··· Data shown ···

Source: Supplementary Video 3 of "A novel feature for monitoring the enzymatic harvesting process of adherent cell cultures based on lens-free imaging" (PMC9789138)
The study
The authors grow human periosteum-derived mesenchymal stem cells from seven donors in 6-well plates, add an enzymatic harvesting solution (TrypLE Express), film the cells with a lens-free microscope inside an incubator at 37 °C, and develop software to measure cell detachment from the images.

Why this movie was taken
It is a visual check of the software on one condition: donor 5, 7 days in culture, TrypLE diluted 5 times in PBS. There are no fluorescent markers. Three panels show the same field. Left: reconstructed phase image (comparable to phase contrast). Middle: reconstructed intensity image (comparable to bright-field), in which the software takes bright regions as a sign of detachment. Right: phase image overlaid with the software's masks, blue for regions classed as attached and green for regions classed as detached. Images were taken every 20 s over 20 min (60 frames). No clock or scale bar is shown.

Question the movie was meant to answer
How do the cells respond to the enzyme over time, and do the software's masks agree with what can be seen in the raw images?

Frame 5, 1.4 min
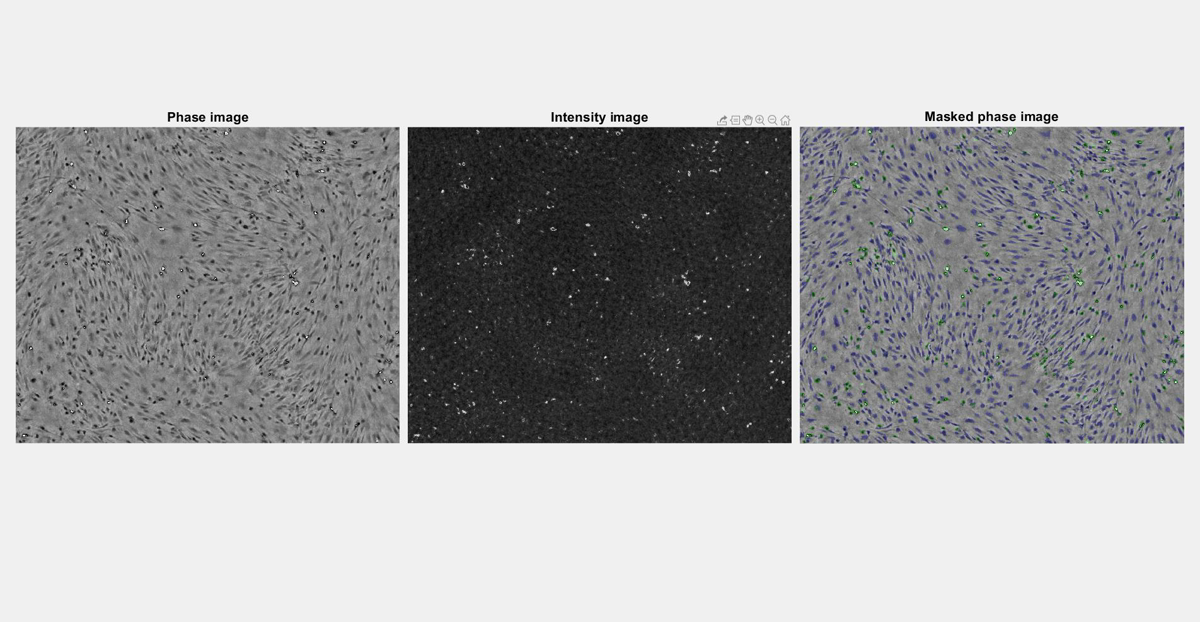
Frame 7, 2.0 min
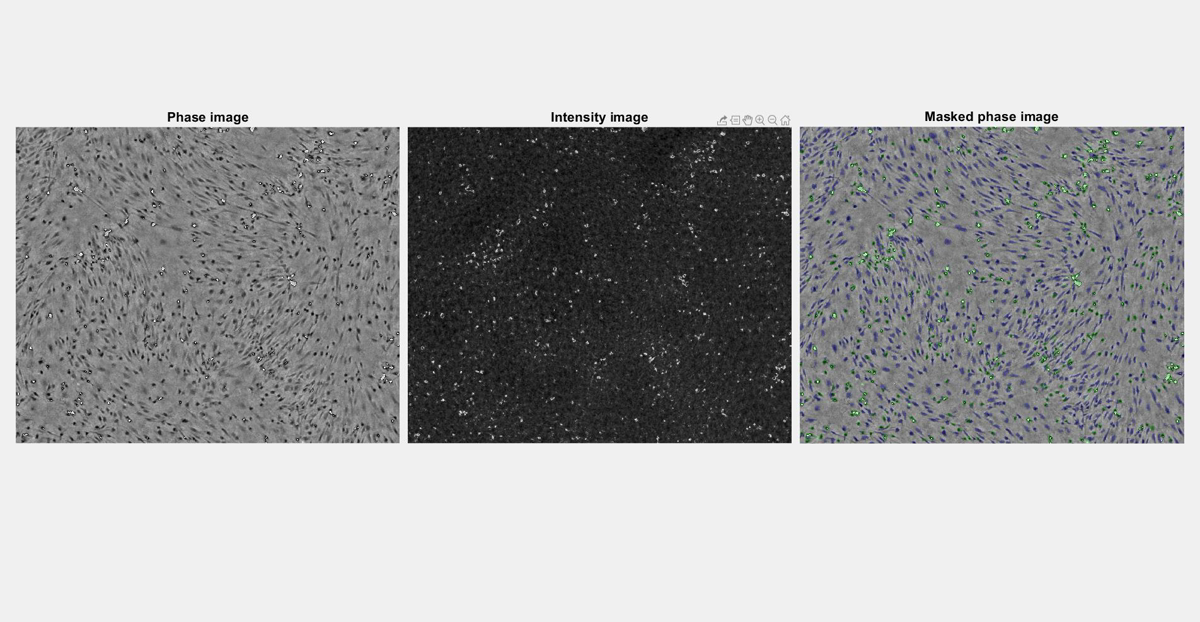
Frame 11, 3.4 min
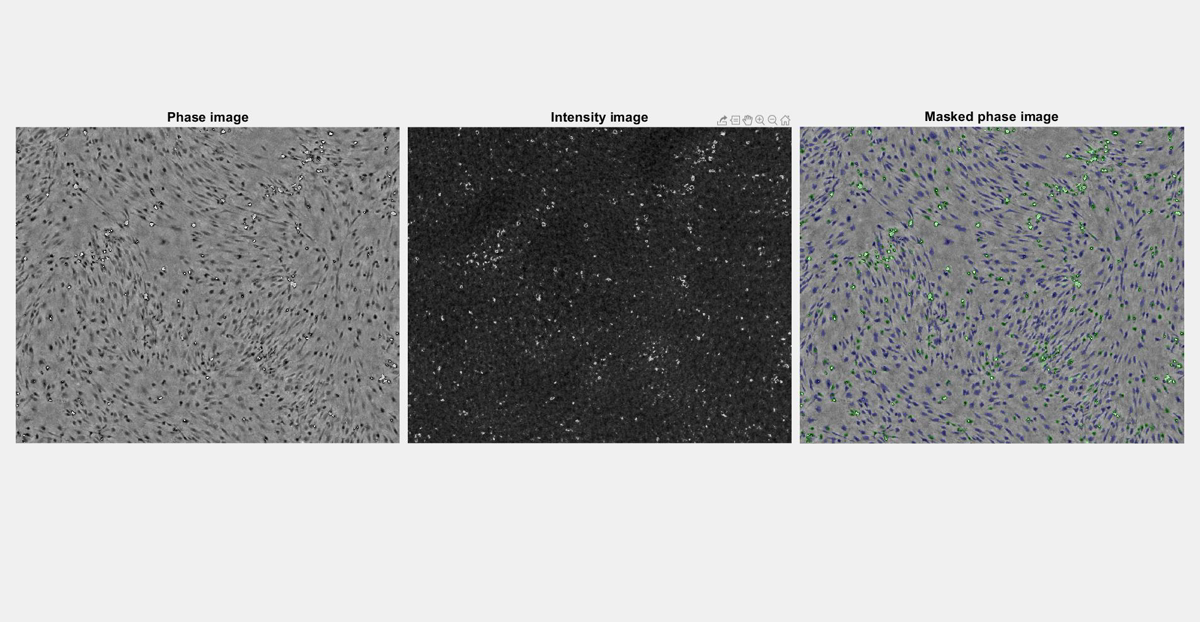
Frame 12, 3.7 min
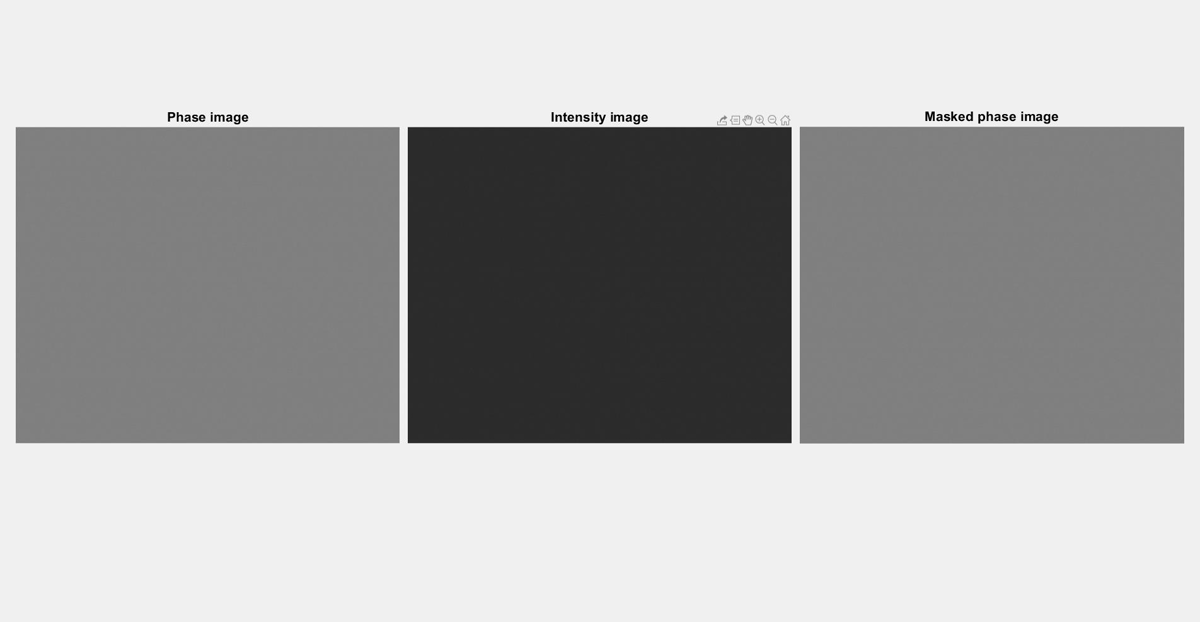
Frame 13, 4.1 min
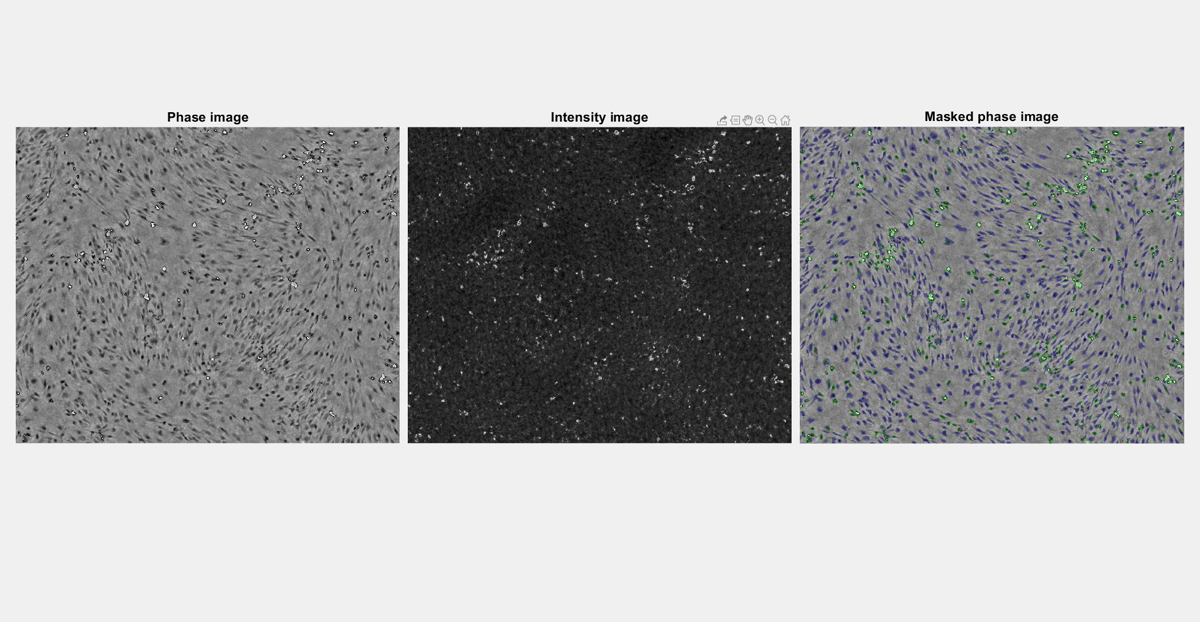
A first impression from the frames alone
Release is two-phase: a fast wave overshoots, slips back, and only later gives way to slow cell-by-cell rounding. Seen: the detached share jumps to about 22% by 2.0-2.4 min, slips to about 18% by 5.4 min, then climbs at about 3 percentage points per minute from about 6 min. Simple accumulation of protease cuts predicts a monotonic rise, so the dip needs a second process. Established: trypsin-like proteases can activate protease-activated receptors (PARs), which drive Rho-dependent actomyosin contraction that often subsides as the receptors desensitise. Inference: the first wave may be an active, signalled contraction and the slow phase the true loss of anchors. If so, early rounding is not harvest. Alternatives are mechanical or thermal shock from adding liquid, loss of calcium, two anchorage classes, or a focus change.

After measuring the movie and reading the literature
Some cells seem to let go, then re-settle
About two minutes after filming starts, roughly 28% of the cell area is scored as detached by the harvesting enzyme; this slips to about 23% before climbing slowly to 60%, a dip the authors already plotted and described as an unexpected 'stationary or re-attachment phase', and whose cause remains untested.

What cannot be decided comes first: no PBS-only, inactive-enzyme, inhibitor or refocused film exists, so the cause of this dip is untested, and the paper has no replicates.

The dip itself is real in the pixels. In this donor 5 well the detached share climbs from 3.0% (frame 4) to 27.8% (frame 8), slips to 22.8% (frames 17-18), then rises to 59.9%. It is also there without the software's masks: bright pixels fall from 1.55 to 1.39%, and cells carrying a bright spot from 37 to 31% of 862.

Single objects explain where it comes from. Of 248 objects called detached at frame 8, 96 are called attached at frame 18. A fairer comparison uses only newly labelled objects: 98/235 early against 53/353 later; the difference survives at equal brightness (44/92 against 18/170 in the middle class). Traffic runs both ways, however, and 31/106 of the brightest early objects also revert. Reverters in the montage remain compact dark cells in place and do not visibly spread again, so "re-attached" claims more than is seen.

The label is lost at a similar clock time whether a cell rounded at frame 5 or 8 (median first loss at frames 13 and 9). This does not fit a timer started by each cell's rounding, and leaves room for a field-wide event in the liquid, temperature or optics. Wells were aspirated dry and refilled, and each series was reconstructed at one hand-chosen depth. A small global dip in fine contrast exists; against a pure focus shift, 99 stayers do not fade and some cells darken.

Two of four independent movies show the dip, one a plateau and donor 6 none. In donors 1 and 3 raw brightness barely falls, and in donor 1 early reversal is hardly above later reversal (62/498 against 15/143), though higher at equal brightness. The object-level claim is therefore limited to this well.

The result is not new. Figure 7a plots this condition, and the text names an unexpected "stationary or re-attachment phase". Contractility-dependent rounding during de-adhesion is known in other cells. The closest PAR2 experiment opened assigns the transient contraction to PLC and myosin light-chain kinase, not Rho kinase, which weakens the reader's version. What remains as an addition is a measured early reversibility, without a mechanism.

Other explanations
1) Optical/reconstruction change (fixed hand-chosen depth; warming or settling liquid): about 30%. For: clock-aligned loss; small dip in fine phase contrast outside ever-detached regions (11.7 -> 11.2 -> 12.2 at f7, f18, f31); slight median paling; 31/106 brightest objects also lose the label; reversion varies regionally, 0.17-0.47 in a 3x3 grid; Fig. S1 shows depth alters bright regions. Against: 99 stayers unchanged; some cells darken while others pale; no dip in donor 6; sideways drift <0.6 px to f23. The temperature record (Fig. S3) starts after equilibration and does not measure warming after liquid is added. 2) Mostly threshold flicker plus growth of the attached mask: about 20%. Blue area 19177 -> 21245 px f8-18; flicker 11-15% per frame step. Too small alone here, because green area and raw bright pixels fall, but probably important in donors 1 and 3 where raw brightness is flat. 3) Liquid, thermal, osmotic or mechanical response: wells were aspirated dry and then received 1 ml; a leading trigger within the real-change half, needing no protease signalling. 4) Two anchorage classes (authors): explains two rates, not a decrease. 5) Calcium loss: not testable.

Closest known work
Nearest: PMC9789138 (source, opened): same data, same dip, named re-attachment phase. Left as new: only the age- and brightness-matched object fate (98/235 vs 53/353) and its clock-aligned timing. PMC10165398 (opened, passages): partial loss of adhesion triggers ROCK-dependent rounding in HeLa under Accutase or EDTA; active rounding is shared, but no transient reversal in passages read. PMC4157833 (opened, passages): trypsin de-adhesion of fibroblasts, two time constants, contractility dependent; no dip in passages read. PMC3688948 (opened, passages): PAR2 peptide gives transient then sustained contraction in smooth muscle; the transient part is PLC/MLCK-dependent, the sustained part Rho-kinase-dependent, which does not match the reader's transient-Rho idea. PMC11365101 (opened, abstract-level passages): trypsin alters cytoplasm and volume from the first seconds in MDCK; supports a volume rival.

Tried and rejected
Blank frames as cause: rejected. Sideways drift: too small. Denominator only: rejected for this movie, not for donors 1 and 3. Age of the label as sole cause of early reversibility: rejected in the main movie, reduced the contrast from 39% vs 2-6% to 42% vs 15%, and nearly removed it in donor 1. Claim that only dim, marginal objects revert: narrowed, since 31/106 of the brightest do too. Timer tied to each cell's own rounding: not supported. Uniform focus loss: disfavoured, not excluded. Re-spreading: not demonstrated, masks too coarse (about 20-50 px per object). Seven literature searches found no other report of this phase; only open PMC titles and abstracts were searched.

···

▶ _Try it_: Transcribe exactly, with no pictures, the lines running from the first line of the material through the line holding "Frame 13, 4.1 min".

▶ _Exercise result_:
Source: Supplementary Video 3 of "A novel feature for monitoring the enzymatic harvesting process of adherent cell cultures based on lens-free imaging" (PMC9789138)
The study
The authors grow human periosteum-derived mesenchymal stem cells from seven donors in 6-well plates, add an enzymatic harvesting solution (TrypLE Express), film the cells with a lens-free microscope inside an incubator at 37 °C, and develop software to measure cell detachment from the images.

Why this movie was taken
It is a visual check of the software on one condition: donor 5, 7 days in culture, TrypLE diluted 5 times in PBS. There are no fluorescent markers. Three panels show the same field. Left: reconstructed phase image (comparable to phase contrast). Middle: reconstructed intensity image (comparable to bright-field), in which the software takes bright regions as a sign of detachment. Right: phase image overlaid with the software's masks, blue for regions classed as attached and green for regions classed as detached. Images were taken every 20 s over 20 min (60 frames). No clock or scale bar is shown.

Question the movie was meant to answer
How do the cells respond to the enzyme over time, and do the software's masks agree with what can be seen in the raw images?

Frame 5, 1.4 min
Frame 7, 2.0 min
Frame 11, 3.4 min
Frame 12, 3.7 min
Frame 13, 4.1 min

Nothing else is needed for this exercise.